Bangladesh shuts down mobile internet in lead up to election day

Bangladesh‘s telecoms regulator has ordered mobile operators to shut down high-speed mobile internet services until midnight Sunday, the day of a national election.

The measure is effective immediately, a spokesman for the Bangladesh Telecommunication Regulatory Commission said on Saturday.

“The decision has been taken to prevent rumours and propaganda surrounding the vote,” Zakir Hussain Khan said.

As Bangladeshis get set for Sunday’s parliamentary elections, there are fears that violence and intimidation could keep many voters away.

The decade-long tenure of Prime Minister Sheikh Hasina, whose ruling party hopes to retain power in the elections, has been marred by allegations of mass arrests and jailing of activists and critics, forced disappearances and extrajudicial killings.

The Bangladesh Nationalist Party (BNP) led the campaign for the deployment of over 600,000 soldiers, border patrol, paramilitary and police officers who have fanned out across the country in advance of the elections.

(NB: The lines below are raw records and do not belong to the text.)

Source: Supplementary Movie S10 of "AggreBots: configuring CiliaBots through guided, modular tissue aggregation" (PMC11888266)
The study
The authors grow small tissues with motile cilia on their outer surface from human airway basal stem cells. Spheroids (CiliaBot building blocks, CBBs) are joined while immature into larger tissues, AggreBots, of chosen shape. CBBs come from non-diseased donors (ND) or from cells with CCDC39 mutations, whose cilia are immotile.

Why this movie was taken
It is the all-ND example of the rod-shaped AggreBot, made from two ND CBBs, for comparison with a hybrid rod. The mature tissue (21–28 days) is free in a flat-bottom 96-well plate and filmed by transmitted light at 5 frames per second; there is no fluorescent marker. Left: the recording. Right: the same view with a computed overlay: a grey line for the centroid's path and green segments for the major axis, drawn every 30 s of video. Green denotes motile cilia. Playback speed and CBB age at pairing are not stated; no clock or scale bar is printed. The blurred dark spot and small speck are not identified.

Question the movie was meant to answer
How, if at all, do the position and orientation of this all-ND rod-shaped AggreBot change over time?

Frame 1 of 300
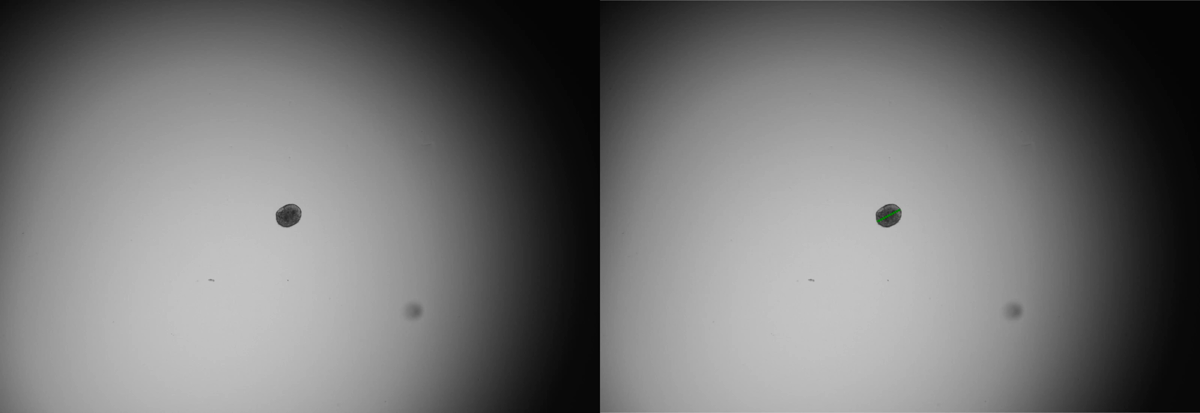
This tissue is an airway epithelium turned outward: two spheroids grown from non-diseased basal stem cells were joined while immature, and multiciliated cells then differentiated on the outer surface. In such cells, dynein arms slide the microtubule doublets of each axoneme past one another, and regulatory structures, including the CCDC39-dependent ruler, convert sliding into a repeating bend. In the airway this stroke moves mucus; on a free tissue, the fluid pushes back and the tissue itself moves. Because a few micrometres of cilium work at negligible inertia, movement lasts only while cilia beat, and its form depends on how their forces add up: a net force carries the body along, while an imbalance across it adds a torque that turns it. Both building blocks here should have motile cilia, so the movie asks what path and turning an unpatterned propulsive surface gives.

At the start the tissue is compact, with a smooth, continuous edge and a dense, mottled interior that blocks light. No seam between the two spheroids is evident, consistent with thorough fusion. Its outline is only slightly longer than wide, so the rod has probably rounded up, or is being viewed partly end-on. Individual cilia are not resolved, and one frame cannot show whether they are beating.

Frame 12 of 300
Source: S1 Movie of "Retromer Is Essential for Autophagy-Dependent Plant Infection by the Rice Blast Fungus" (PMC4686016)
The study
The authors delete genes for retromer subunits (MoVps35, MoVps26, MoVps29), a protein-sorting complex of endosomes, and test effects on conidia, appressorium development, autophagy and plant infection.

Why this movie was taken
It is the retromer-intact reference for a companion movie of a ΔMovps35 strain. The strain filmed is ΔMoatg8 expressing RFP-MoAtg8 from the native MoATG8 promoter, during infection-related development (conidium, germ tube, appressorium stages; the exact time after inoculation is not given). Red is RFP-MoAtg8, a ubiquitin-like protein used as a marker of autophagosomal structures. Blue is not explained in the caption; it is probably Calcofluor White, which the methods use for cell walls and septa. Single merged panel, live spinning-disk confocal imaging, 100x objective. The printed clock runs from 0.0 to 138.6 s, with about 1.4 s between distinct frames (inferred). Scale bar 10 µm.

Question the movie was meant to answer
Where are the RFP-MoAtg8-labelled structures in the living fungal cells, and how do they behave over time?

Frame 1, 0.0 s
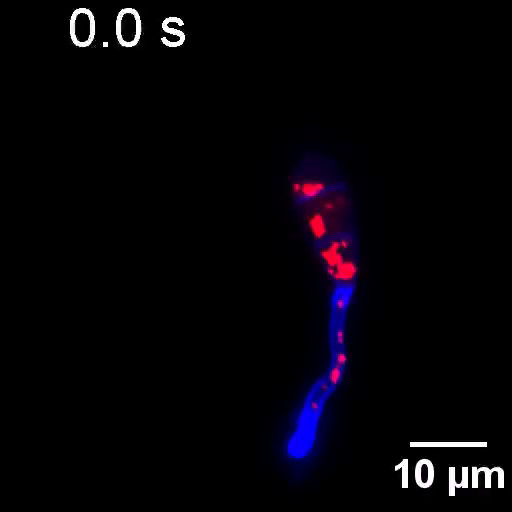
A rice blast conidium has germinated and is building the cell that will attack the leaf. Its three compartments, divided by two septa, show faintly with the probable Calcofluor stain. The end cell has sent out a germ tube about 24 µm long, whose wall stains far more strongly, probably because its newly made chitin is more accessible. The tube tip is only slightly swollen, so this looks like a stage before a mature appressorium.

From other work, the conidium feeds appressorium formation from its own reserves: autophagy breaks down spore contents, and the spore cells eventually die. Atg8, attached to lipid, helps the autophagosome membrane form, and some is carried with the cargo into the vacuole. The tagged copy is the only MoAtg8 here, so no untagged protein competes with it. Retromer is intact, and the movie asks where these structures sit and how they move.

Autophagy appears active along the germling. RFP-MoAtg8 fills large, irregular bodies in all three spore cells, most extensively in the one bearing the tube, while separate puncta line the tube's interior. The puncta are probably autophagosomes or their precursors; the large bodies could be clustered autophagosomes or vacuoles that have received RFP, which saturation and one frame cannot separate.

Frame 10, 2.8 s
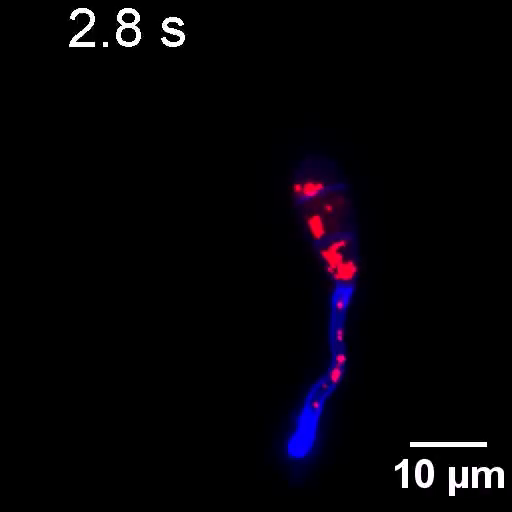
Within the spore, the RFP-MoAtg8 bodies shift and remodel locally, while the tube shows no directed transport. In the tube-bearing cell, a small body beside the septum was separate from the main mass; by 2.8 s a continuous arm of signal reaches it. This could be docking, fusion, or a deformable compartment extending within the focal plane. Saturated signal cannot show whether membranes have joined. In the middle cell, the large body and a small punctum each shift by only about 0.3 µm while the septa stay put, so these are probably small internal movements rather than drift of the whole spore.

Along the germ tube, the puncta keep their order and nearly their spacing. Motor-driven organelles in other filamentous fungi can cover several micrometres in this time, so these puncta are probably jostling in crowded cytoplasm or tethered, at least for now. Whether they deliver cargo anywhere remains open.

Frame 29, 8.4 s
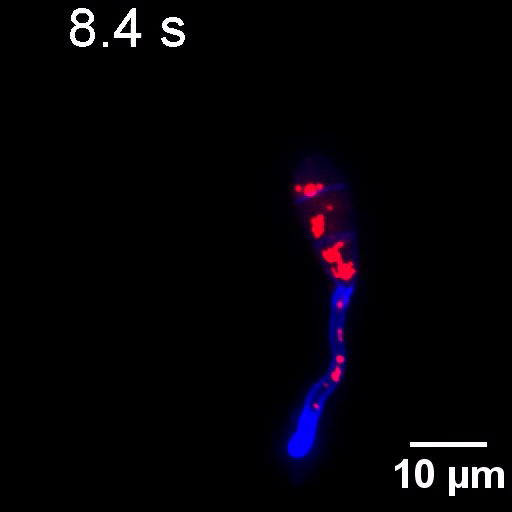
In the end cell away from the tube, the RFP-MoAtg8 signal resolves into separate rounded bodies: the right lobe gradually becomes distinct from the central body, leaving a large one about 1.5 µm across flanked by two smaller ones. The septum also sharpens, so a slight focus change may explain this better than fission. Autophagosomes in yeast are usually under 1 µm, so the large body is more likely a vacuole that has received RFP, or several autophagosomes packed together, although saturation exaggerates its size.

In the middle cell, the large body turns slightly and its edge becomes notched, which fits a cluster. In the tube-bearing cell, the arm toward the septum appears to thin or part around 5.6 s and is joined again by 8.4 s, making changing contact more likely than a completed fusion.

Tube puncta still hold their order. A close pair now looks like one elongated body, but none travels far, which supports confinement over these seconds.

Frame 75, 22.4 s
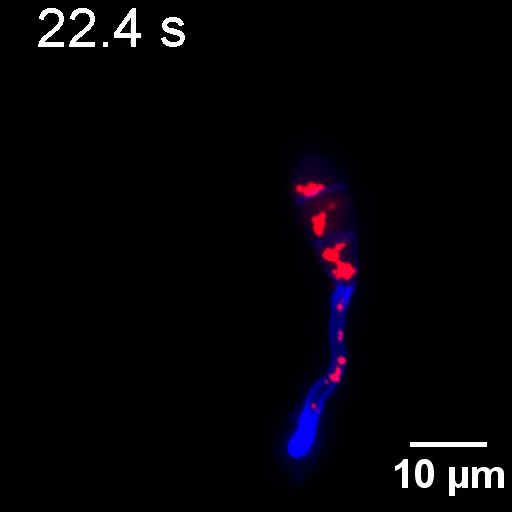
The spore's RFP-MoAtg8 bodies keep changing contacts without settling into new arrangements. In the end cell, the three rounded bodies come back together from about 15 s and form one lobed mass by 22.4 s. The nearby septum stays about equally sharp, which weakens my focus-change explanation and favours small movements of the bodies themselves, perhaps in depth. They may be clustered or tethered vacuoles or autophagosomes; saturation still hides whether any fused.

In the middle cell, the large body loses its notches and shifts about 0.2–0.3 µm away from the tube, while its small punctum becomes fainter and more diffuse, probably by leaving the focal plane. The tube-bearing cell keeps its two-lobed mass and its arm toward the septum.

In the tube, the elongated body again shows two puncta, so the pair had probably not fused. The punctum nearest the spore creeps about 0.2 µm tipward in 14 s and the one before the bend about 0.1 µm, while a small punctum beyond the bend moves about 0.4 µm the other way, up to its larger neighbour. That is too slow to suggest sustained motor runs, and the opposite directions fit confined jostling better than one shared flow.

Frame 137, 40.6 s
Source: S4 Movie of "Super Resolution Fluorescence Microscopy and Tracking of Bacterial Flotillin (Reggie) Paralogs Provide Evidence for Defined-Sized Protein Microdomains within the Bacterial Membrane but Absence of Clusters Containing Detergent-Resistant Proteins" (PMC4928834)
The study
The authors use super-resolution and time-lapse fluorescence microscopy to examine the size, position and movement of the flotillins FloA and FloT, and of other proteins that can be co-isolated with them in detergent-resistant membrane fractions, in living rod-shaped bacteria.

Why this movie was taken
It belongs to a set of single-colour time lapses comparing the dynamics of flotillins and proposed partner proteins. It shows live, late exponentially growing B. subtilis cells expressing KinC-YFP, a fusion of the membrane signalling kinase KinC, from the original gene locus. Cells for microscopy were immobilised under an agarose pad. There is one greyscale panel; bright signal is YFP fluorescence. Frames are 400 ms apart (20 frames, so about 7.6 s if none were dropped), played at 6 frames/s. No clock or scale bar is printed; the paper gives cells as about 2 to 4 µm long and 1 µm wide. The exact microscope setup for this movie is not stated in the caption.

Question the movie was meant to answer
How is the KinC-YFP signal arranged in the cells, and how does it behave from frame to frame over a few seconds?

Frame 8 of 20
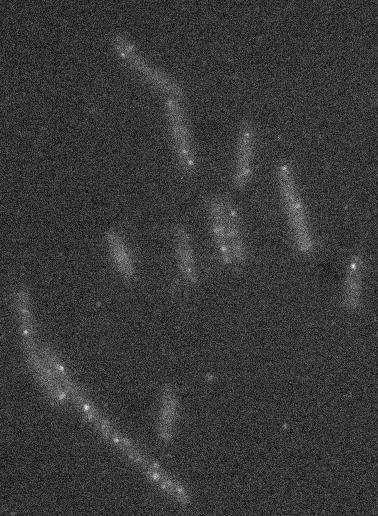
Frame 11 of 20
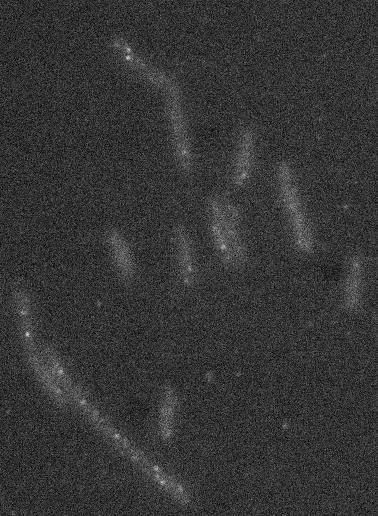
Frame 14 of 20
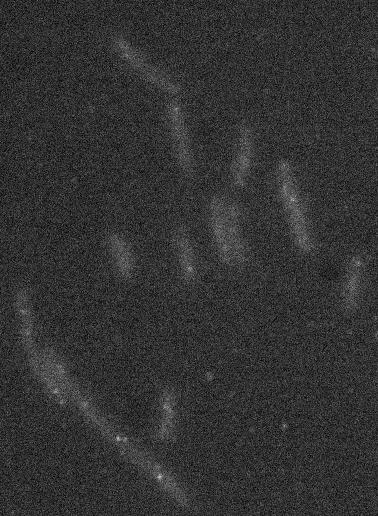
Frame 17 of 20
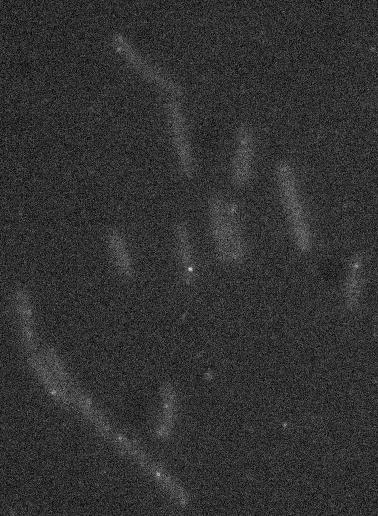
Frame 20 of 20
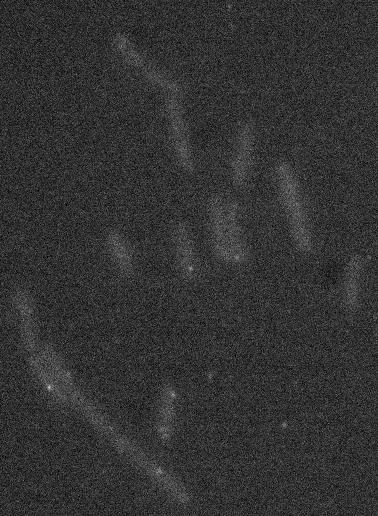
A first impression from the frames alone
A KinC site that never moves regains brightness late, while the rest of the field is bleaching. Frames: a spot sits at almost the same place in essentially every frame. It is bright early, weak around frames 8-13, clearly brighter in frames 15-17, then dimmer again by frame 20. The cell's diffuse signal does not rise with it. Established: bleaching can only remove signal. Inference: either unbleached KinC arrives at a fixed acceptor site, or a fixed assembly changes focal height, or YFP leaves a dark state. Fresh KinC captured at a pre-existing site would mean the site outlives its occupants, which a simple diffusing cluster would not predict.

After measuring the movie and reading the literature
One lingering KinC spot brightens again late
In a field where the fluorescent kinase KinC is bleaching and most spots wander off or vanish, one spot of 59 stays within a few pixels for about eight seconds and roughly doubles in brightness late on; newly arrived protein and a flickering tag explain this about equally well, and the movie cannot choose.

The tests that would settle the cause, fixed cells and local bleaching, cannot be run on this movie, so the cause is untested. What follows rests on one event in one cell.

KinC is a membrane kinase whose tagged spots here mostly wander or vanish within seconds. One spot in a small rod does not. It is the only one of 59 bright early in-cell foci found near its place in at least 19 of 20 frames; the average is under six. Its fitted brightness falls from about 150 to 47-69 by frames 12-14, then reaches 123-148 in frames 15-17 and drops again. At 300 random places in cells the same measurement never gave so large a rise, and the dim phase is itself a real spot. The rest of the cell is flat and a speck outside the cells has no late rise.

Two parts of the first reader's account need narrowing. 'Never moves' is too strong: after drift correction the centre ranges over about 2.7 px between phases, and the late light sits about 0.9 px from the dim-phase light. The spot also sharpens slightly as it brightens, which was named as a sign of focus change. The sharpening is too small to supply the extra light by itself, since the integrated signal still rises about 1.7-fold (arithmetic on).

The gain is comparable to other late dim spots, so one or two fluorophores may suffice, though the unit was not calibrated. I narrowly prefer unbleached KinC arriving and being held (about 40%). YFP leaving a dark state is nearly as likely (about 35%); such states are documented for eYFP. No arriving spot is seen at frame 14, and the rise is spread over frames 13-15, both of which count against a clear arrival. A passing spot that stopped by chance remains possible.

Regain of light is ordinary in this study. The same rule finds it at 18 of 355 FloA, 9 of 53 FloT and 1 of 21 NfeD2 sites, and 2 of 47 KinC sites. The paper reports regain in half of the analysed FloT spots and reads it as recruitment, marking such a step in Fig 3D. For KinC it reports fast movement and still images. What is left as new is a single KinC example. It does not show that a KinC site outlives its occupants.

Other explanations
1) YFP leaving a dark state in an assembly already there, about 35%. For: change on the scale of one or two dim spots; eYFP enters reversible or irreversible dark states (PMC4571581); no arriving spot at frame 14. Against: the 0.9 px offset, weakly. 2) A mobile focus stopping by chance over a lit site, about 15%. About 0.04 appearances per 3 px disc (my arithmetic), so over 59 foci coincidences are expected somewhere, and this site was picked after the fact; but few stay six frames. 3) Focal or local height change, about 7%. The first reader's refutation test comes out partly for it: in averaged aligned frames width falls from 1.72 +/- 0.06 to 1.56 +/- 0.03 px as the spot brightens. But amplitude times width squared still rises about 1.7-fold (my arithmetic), so sharpening alone does not supply the light; motion and background can also widen the dim average. 4) Noise, lamp, camera or splice, under 3%: null 0 of 300 and flat controls.

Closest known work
Nearest, opened: PMC4928834 itself. Same: YFP focus regains light during bleaching, read as recruitment. Different: FloT, slow assemblies, 20 ms frames. Left as new: one example in KinC, otherwise described as fast. Other papers opened as passages only: PMC7064775 (DgcK-mVenus in B. subtilis, static and mobile fractions; no refilling of a site in the passages); PMC6120080 (B. subtilis membrane proteins including YycG, static and mobile fractions; not KinC); PMC4571581 (eYFP blinking and dark states in vitro, the photophysical rival); PMC4409396 (flotillin foci reorganise; no KinC refilling found); PMC8749435 (KinC regulation; no KinC localisation found). Not opened: PMC4780735 (abstract start: clustering of the kinase BaeS in E. coli).

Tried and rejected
Loose rise search (41 events in KinC, 328 in FloA) counted moving spots, so replaced by the occupancy rule. Mass balance between site and cell: too noisy. S8 as KinC repeat: thresholded. S1 as step-level control: fixed boxes, fluctuating frame mean, used only qualitatively. My earlier wording that no spot lies nearby was too strong: a weak one lies 12 px away at frames 11 and 13. My earlier 'width differs little, within error' is withdrawn: averaged frames show a small sharpening.

A spokesman for the RAB, Bangladesh’s elite security force, said on Saturday they had arrested eight men for spreading rumours on social media ahead of poll.

The polls, the 11th since Bangladesh won independence from Pakistan in 1971, pit 71-year-old Hasina against a united opposition helmed by Kamal Hossain, 82, an Oxford-educated lawyer and former foreign minister.

 

Notably absent is former Prime Minister Khaleda Zia, 74, Hasina’s archrival and the head of the Bangladesh Nationalist Party.

Courts ruled she was ineligible to run from her colonial-era Dhaka jail cell, where she’s serving a 17-year sentence for corruption.

Hasina, daughter of Bangladesh’s founding father Sheikh Mujibur Rahman and now its longest-serving leader, is seeking a third-straight term since winning a landslide in December 2008

She has been praised for presiding over healthy GDP expansion, with the country set to graduate from a least developed country to a middle income nation, and lauded for opening Bangladesh’s doors to around one million Rohingya refugees fleeing a military crackdown in Myanmar.

But critics accuse her of muzzling free speech and clamping down on dissent, including through a draconian anti-press law toughened this year.